■ Work task
With the images removed, write out every line below exactly.

___ Data shown

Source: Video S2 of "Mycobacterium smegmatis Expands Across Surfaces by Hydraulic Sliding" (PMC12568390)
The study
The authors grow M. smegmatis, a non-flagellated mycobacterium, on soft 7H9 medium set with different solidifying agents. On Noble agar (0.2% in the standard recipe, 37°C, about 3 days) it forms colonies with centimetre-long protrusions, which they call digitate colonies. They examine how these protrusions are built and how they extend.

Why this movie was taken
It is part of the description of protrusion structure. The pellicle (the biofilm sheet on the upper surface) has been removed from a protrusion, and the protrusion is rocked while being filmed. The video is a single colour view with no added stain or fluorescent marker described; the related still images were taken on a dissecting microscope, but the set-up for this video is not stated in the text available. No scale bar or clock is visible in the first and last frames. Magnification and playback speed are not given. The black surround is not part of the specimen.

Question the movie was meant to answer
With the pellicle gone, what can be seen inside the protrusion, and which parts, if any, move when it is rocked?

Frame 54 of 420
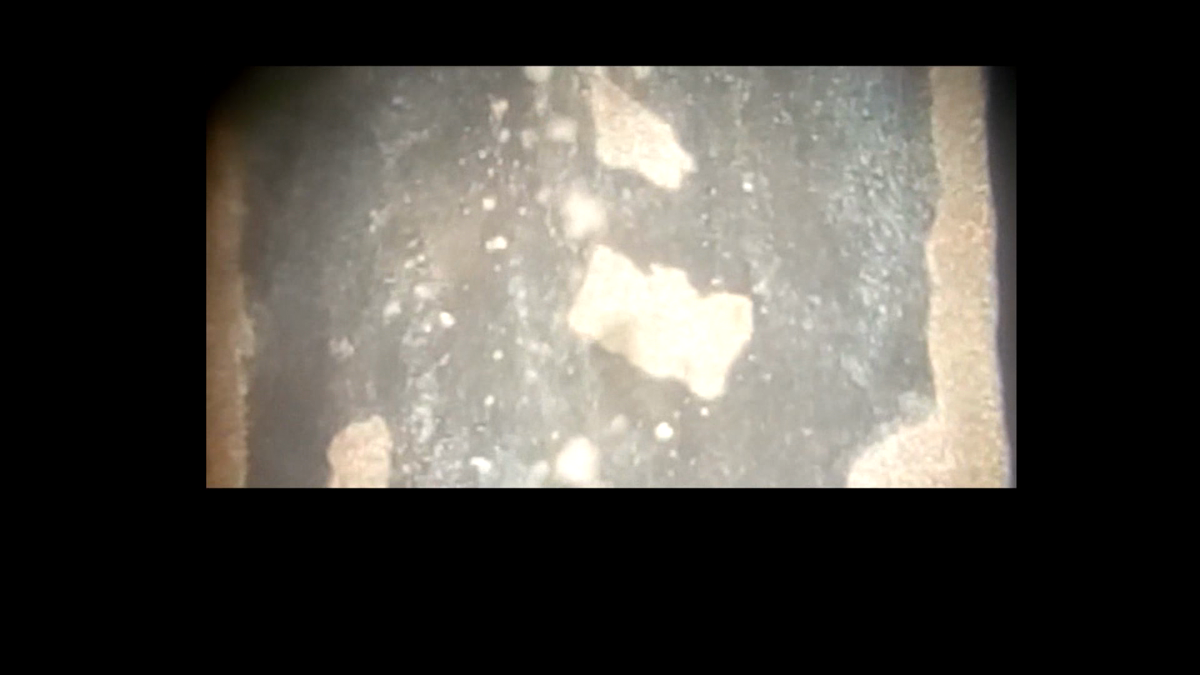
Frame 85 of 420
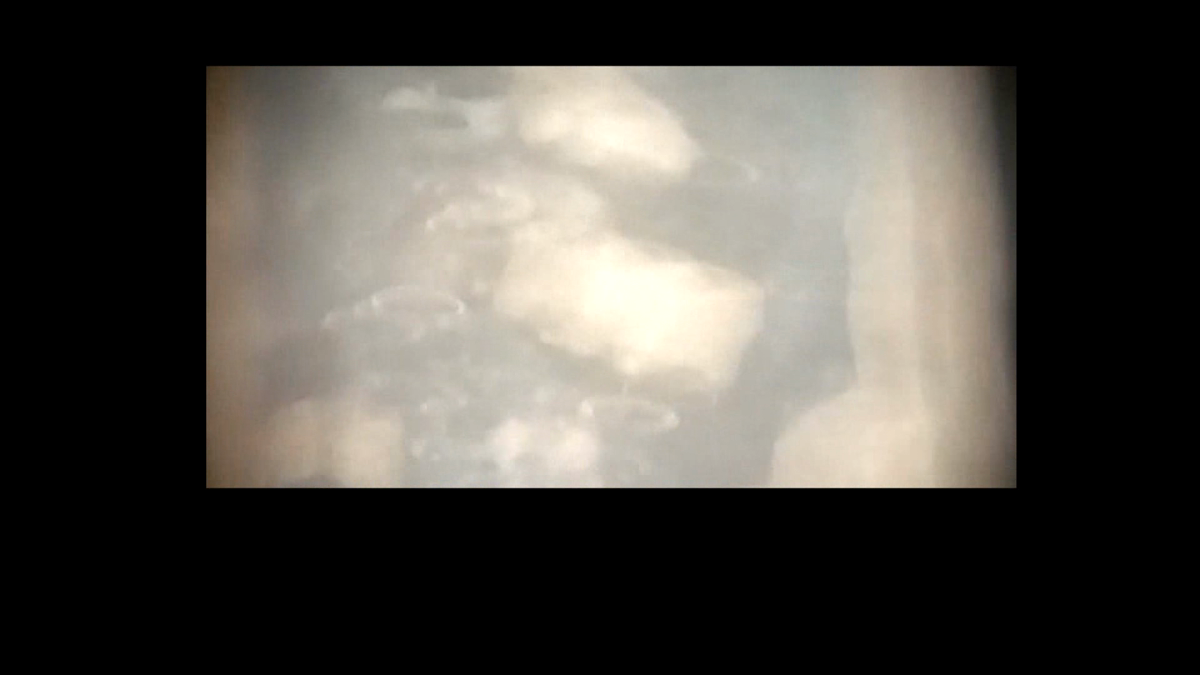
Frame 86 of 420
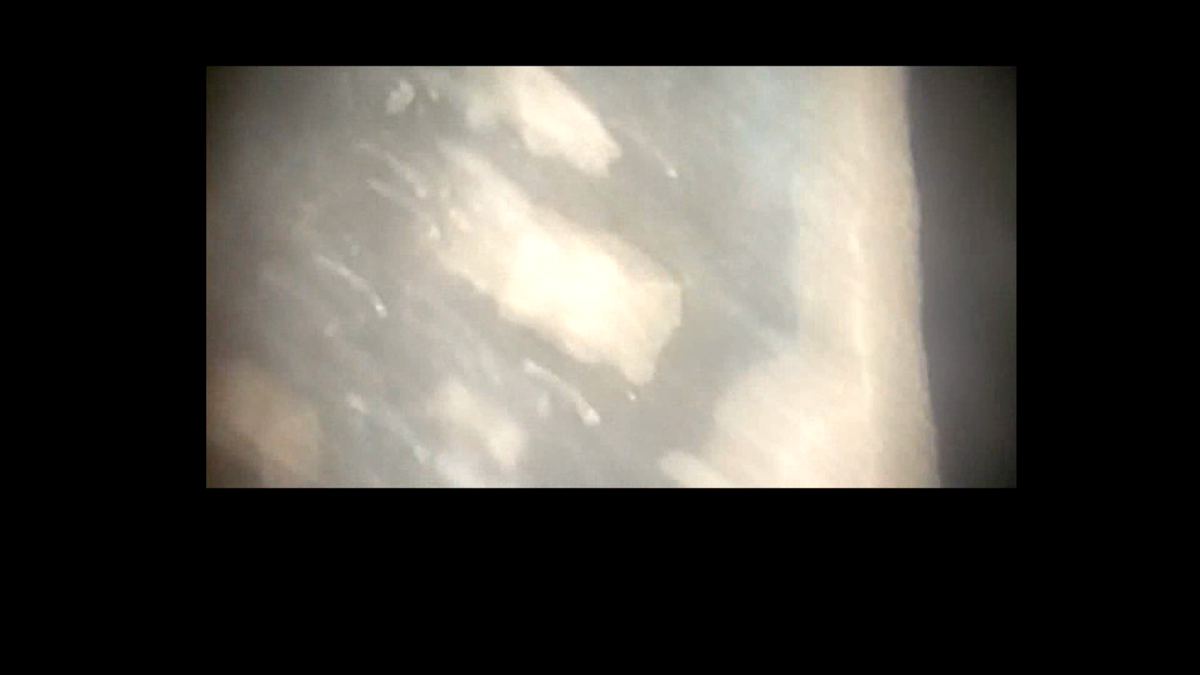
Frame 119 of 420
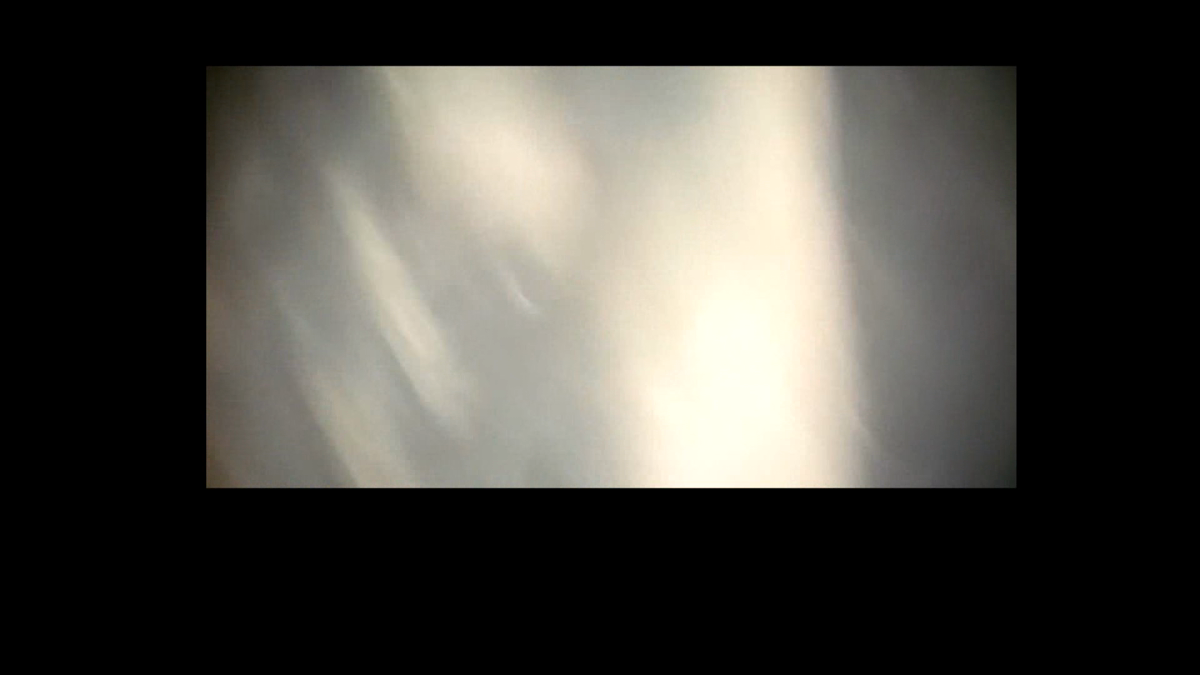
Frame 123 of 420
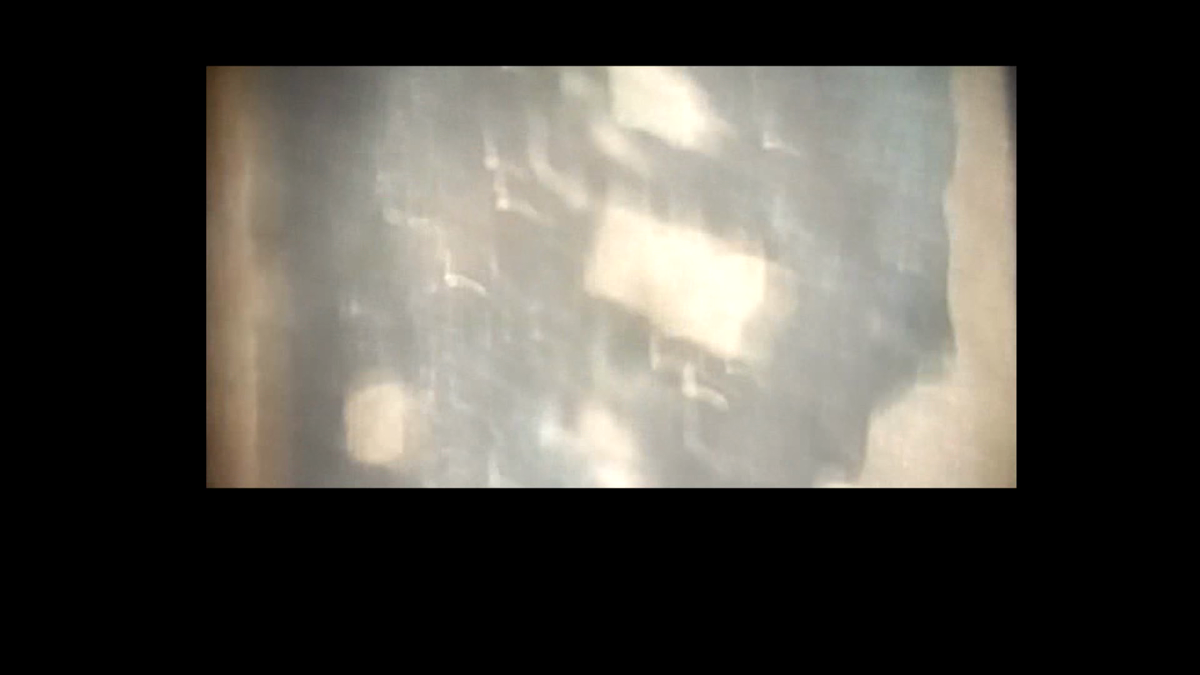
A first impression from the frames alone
A mobile suspension lies over a stationary floor inside the protrusion. Seen: fine specks and some clumps travel lengthwise while walls, flakes, floor grain and most large pieces keep their spacing. The flow changes direction between swings, slows between pushes and is not detectable beside the walls. Inference: the protrusion is a roofed, fluid-holding channel of cells, not a solid biofilm finger. Established: the organism has no flagella, so a fluid core offers a passive transport route that sliding on a surface does not by itself describe. It is not shown that the specks are living cells, or that the floor is cells rather than agar.

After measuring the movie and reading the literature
Liquid sloshes over a fixed colony floor
When one peeled finger of a Mycobacterium smegmatis colony is rocked, small clumps flow back and forth along its middle while the walls, the large flakes and a grainy floor stay put, which is what the authors filmed it to show.

The first reader saw specks and clumps travelling lengthwise in a peeled Mycobacterium smegmatis protrusion while walls, flakes and floor grain stayed fixed, and inferred a roofed, fluid-holding channel. Both parts hold, and both are already in the source paper. What cannot be settled here is whether the floor is cells or agar; there is also no scale, no clock, and only one peeled specimen.

The movie has repeated frames, a blackout, a white-out and blur during swings, so I measured sharp stretches locked to a large flake. Kymographs show slanted tracks of moving specks beside flat tracks of immobile grain in the same narrow columns. Each of three flow windows is one-directional: 27 tracks up against 1 down, then 60 down against 2 up, then 134 down against 4 up. Beside the right wall 0 of 75, 0 of 142 and 4 of 233 tracks move, and the walls keep their place relative to the flakes. The mobile zone is about the middle 40-45% of the trough. After a tilt the specks slow towards rest: 27 of 39 fitted tracks have a time constant of 17-25.5 frames, 9 are longer and 3 shorter. Mid-channel movers fall from 73 of 257 tracks to 4 of 142. A resting stretch shows only registration jumps.

The main worry was that peeling made the liquid. Video S1, with the roof on, answers it. Central aggregates moved down in 31 of 143 and 59 of 304 block steps, reversed to 30 up of 112, and were still when held (2 of 438). Outer strips moved in only 2-3 steps per rocked window. A first test on fine grain was nearly blank because static pellicle grain dominates it. The paper adds phenol red flowing through an unpeeled core.

The paper states, citing this video, that a fixed layer of bacteria was seen below the mobile liquid suspension, and the legend says the suspension moves backwards and forwards over the bottom layer. Figures 1d-e, 4d and 5 illustrate it. The supplementary SEM image could not be displayed, only its legend. The nearest independent case I opened is the surfactant-driven open canals of non-flagellated Pseudomonas aeruginosa.

What is added is descriptive: counts, width of the mobile band, and decay. Why flow is central is inference from the drawn V-shaped cleft, untested. The finding is real, correctly read and already reported, so it scores low.

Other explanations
1. Stage drift or camera motion: rejected; motion survives registration with static grain in the same columns. About 1%.
2. Surface glints shifting with tilt: specks travel up to 90 px on exponential paths while static neighbours do not; aggregates move under an intact roof too. About 1%.
3. Liquid created by peeling or syneresis: Video S1 moves in 3 of 3 rocked windows before peeling, and phenol red ran through an unpeeled core (Fig. 1e). Some added liquid after peeling cannot be excluded. About 2% as the main source.
4. Floor is bare agar grain rather than cells: not decidable here. About 15%.
5. Active motility: reversals and decay are shared by the moving specks and the bacterium is non-flagellated (established). Below 1%.

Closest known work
PMC12568390 (opened, the source): same movie, same conclusion. Left as new: only the counts, the mobile width and the decay time in frames.
PMC9633063 (opened in passages), the nearest independent paper: P. aeruginosa canals, centimetre-long fluid channels in non-flagellated colonies, flow fastest at the centre. Differs: open, about 5-10 µm high, self-driven by surfactant gradients, not roofed or rocked.
PMC6470179 (abstract only): fluid flow around colonies driven by flagellated swimmers.
Bartling et al. 2018 (Roseobacter liquid-filled channels) is cited by the source; not found in the search, not read.

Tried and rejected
Frames 211-231 as a further flow window: only registration/refocus jumps. Fine-grain block matching in Video S1: too weak, replaced by brown-aggregate matching. My earlier by-eye shift of 50-100 px in Video S1 is withdrawn in favour of the block counts. The claim that decay constants are mostly uniform is narrowed: 12 of 39 fall outside the range. Fast and slow tracks in one column hint at vertical shear, but depth cannot be assigned. S3 and S4 are unrocked and were not quantified.

______

■ Result below
Source: Video S2 of "Mycobacterium smegmatis Expands Across Surfaces by Hydraulic Sliding" (PMC12568390)
The study
The authors grow M. smegmatis, a non-flagellated mycobacterium, on soft 7H9 medium set with different solidifying agents. On Noble agar (0.2% in the standard recipe, 37°C, about 3 days) it forms colonies with centimetre-long protrusions, which they call digitate colonies. They examine how these protrusions are built and how they extend.

Why this movie was taken
It is part of the description of protrusion structure. The pellicle (the biofilm sheet on the upper surface) has been removed from a protrusion, and the protrusion is rocked while being filmed. The video is a single colour view with no added stain or fluorescent marker described; the related still images were taken on a dissecting microscope, but the set-up for this video is not stated in the text available. No scale bar or clock is visible in the first and last frames. Magnification and playback speed are not given. The black surround is not part of the specimen.

Question the movie was meant to answer
With the pellicle gone, what can be seen inside the protrusion, and which parts, if any, move when it is rocked?

Frame 54 of 420
Frame 85 of 420
Frame 86 of 420
Frame 119 of 420
Frame 123 of 420
A first impression from the frames alone
A mobile suspension lies over a stationary floor inside the protrusion. Seen: fine specks and some clumps travel lengthwise while walls, flakes, floor grain and most large pieces keep their spacing. The flow changes direction between swings, slows between pushes and is not detectable beside the walls. Inference: the protrusion is a roofed, fluid-holding channel of cells, not a solid biofilm finger. Established: the organism has no flagella, so a fluid core offers a passive transport route that sliding on a surface does not by itself describe. It is not shown that the specks are living cells, or that the floor is cells rather than agar.

After measuring the movie and reading the literature
Liquid sloshes over a fixed colony floor
When one peeled finger of a Mycobacterium smegmatis colony is rocked, small clumps flow back and forth along its middle while the walls, the large flakes and a grainy floor stay put, which is what the authors filmed it to show.

The first reader saw specks and clumps travelling lengthwise in a peeled Mycobacterium smegmatis protrusion while walls, flakes and floor grain stayed fixed, and inferred a roofed, fluid-holding channel. Both parts hold, and both are already in the source paper. What cannot be settled here is whether the floor is cells or agar; there is also no scale, no clock, and only one peeled specimen.

The movie has repeated frames, a blackout, a white-out and blur during swings, so I measured sharp stretches locked to a large flake. Kymographs show slanted tracks of moving specks beside flat tracks of immobile grain in the same narrow columns. Each of three flow windows is one-directional: 27 tracks up against 1 down, then 60 down against 2 up, then 134 down against 4 up. Beside the right wall 0 of 75, 0 of 142 and 4 of 233 tracks move, and the walls keep their place relative to the flakes. The mobile zone is about the middle 40-45% of the trough. After a tilt the specks slow towards rest: 27 of 39 fitted tracks have a time constant of 17-25.5 frames, 9 are longer and 3 shorter. Mid-channel movers fall from 73 of 257 tracks to 4 of 142. A resting stretch shows only registration jumps.

The main worry was that peeling made the liquid. Video S1, with the roof on, answers it. Central aggregates moved down in 31 of 143 and 59 of 304 block steps, reversed to 30 up of 112, and were still when held (2 of 438). Outer strips moved in only 2-3 steps per rocked window. A first test on fine grain was nearly blank because static pellicle grain dominates it. The paper adds phenol red flowing through an unpeeled core.

The paper states, citing this video, that a fixed layer of bacteria was seen below the mobile liquid suspension, and the legend says the suspension moves backwards and forwards over the bottom layer. Figures 1d-e, 4d and 5 illustrate it. The supplementary SEM image could not be displayed, only its legend. The nearest independent case I opened is the surfactant-driven open canals of non-flagellated Pseudomonas aeruginosa.

What is added is descriptive: counts, width of the mobile band, and decay. Why flow is central is inference from the drawn V-shaped cleft, untested. The finding is real, correctly read and already reported, so it scores low.

Other explanations
1. Stage drift or camera motion: rejected; motion survives registration with static grain in the same columns. About 1%.
2. Surface glints shifting with tilt: specks travel up to 90 px on exponential paths while static neighbours do not; aggregates move under an intact roof too. About 1%.
3. Liquid created by peeling or syneresis: Video S1 moves in 3 of 3 rocked windows before peeling, and phenol red ran through an unpeeled core (Fig. 1e). Some added liquid after peeling cannot be excluded. About 2% as the main source.
4. Floor is bare agar grain rather than cells: not decidable here. About 15%.
5. Active motility: reversals and decay are shared by the moving specks and the bacterium is non-flagellated (established). Below 1%.

Closest known work
PMC12568390 (opened, the source): same movie, same conclusion. Left as new: only the counts, the mobile width and the decay time in frames.
PMC9633063 (opened in passages), the nearest independent paper: P. aeruginosa canals, centimetre-long fluid channels in non-flagellated colonies, flow fastest at the centre. Differs: open, about 5-10 µm high, self-driven by surfactant gradients, not roofed or rocked.
PMC6470179 (abstract only): fluid flow around colonies driven by flagellated swimmers.
Bartling et al. 2018 (Roseobacter liquid-filled channels) is cited by the source; not found in the search, not read.

Tried and rejected
Frames 211-231 as a further flow window: only registration/refocus jumps. Fine-grain block matching in Video S1: too weak, replaced by brown-aggregate matching. My earlier by-eye shift of 50-100 px in Video S1 is withdrawn in favour of the block counts. The claim that decay constants are mostly uniform is narrowed: 12 of 39 fall outside the range. Fast and slow tracks in one column hint at vertical shear, but depth cannot be assigned. S3 and S4 are unrocked and were not quantified.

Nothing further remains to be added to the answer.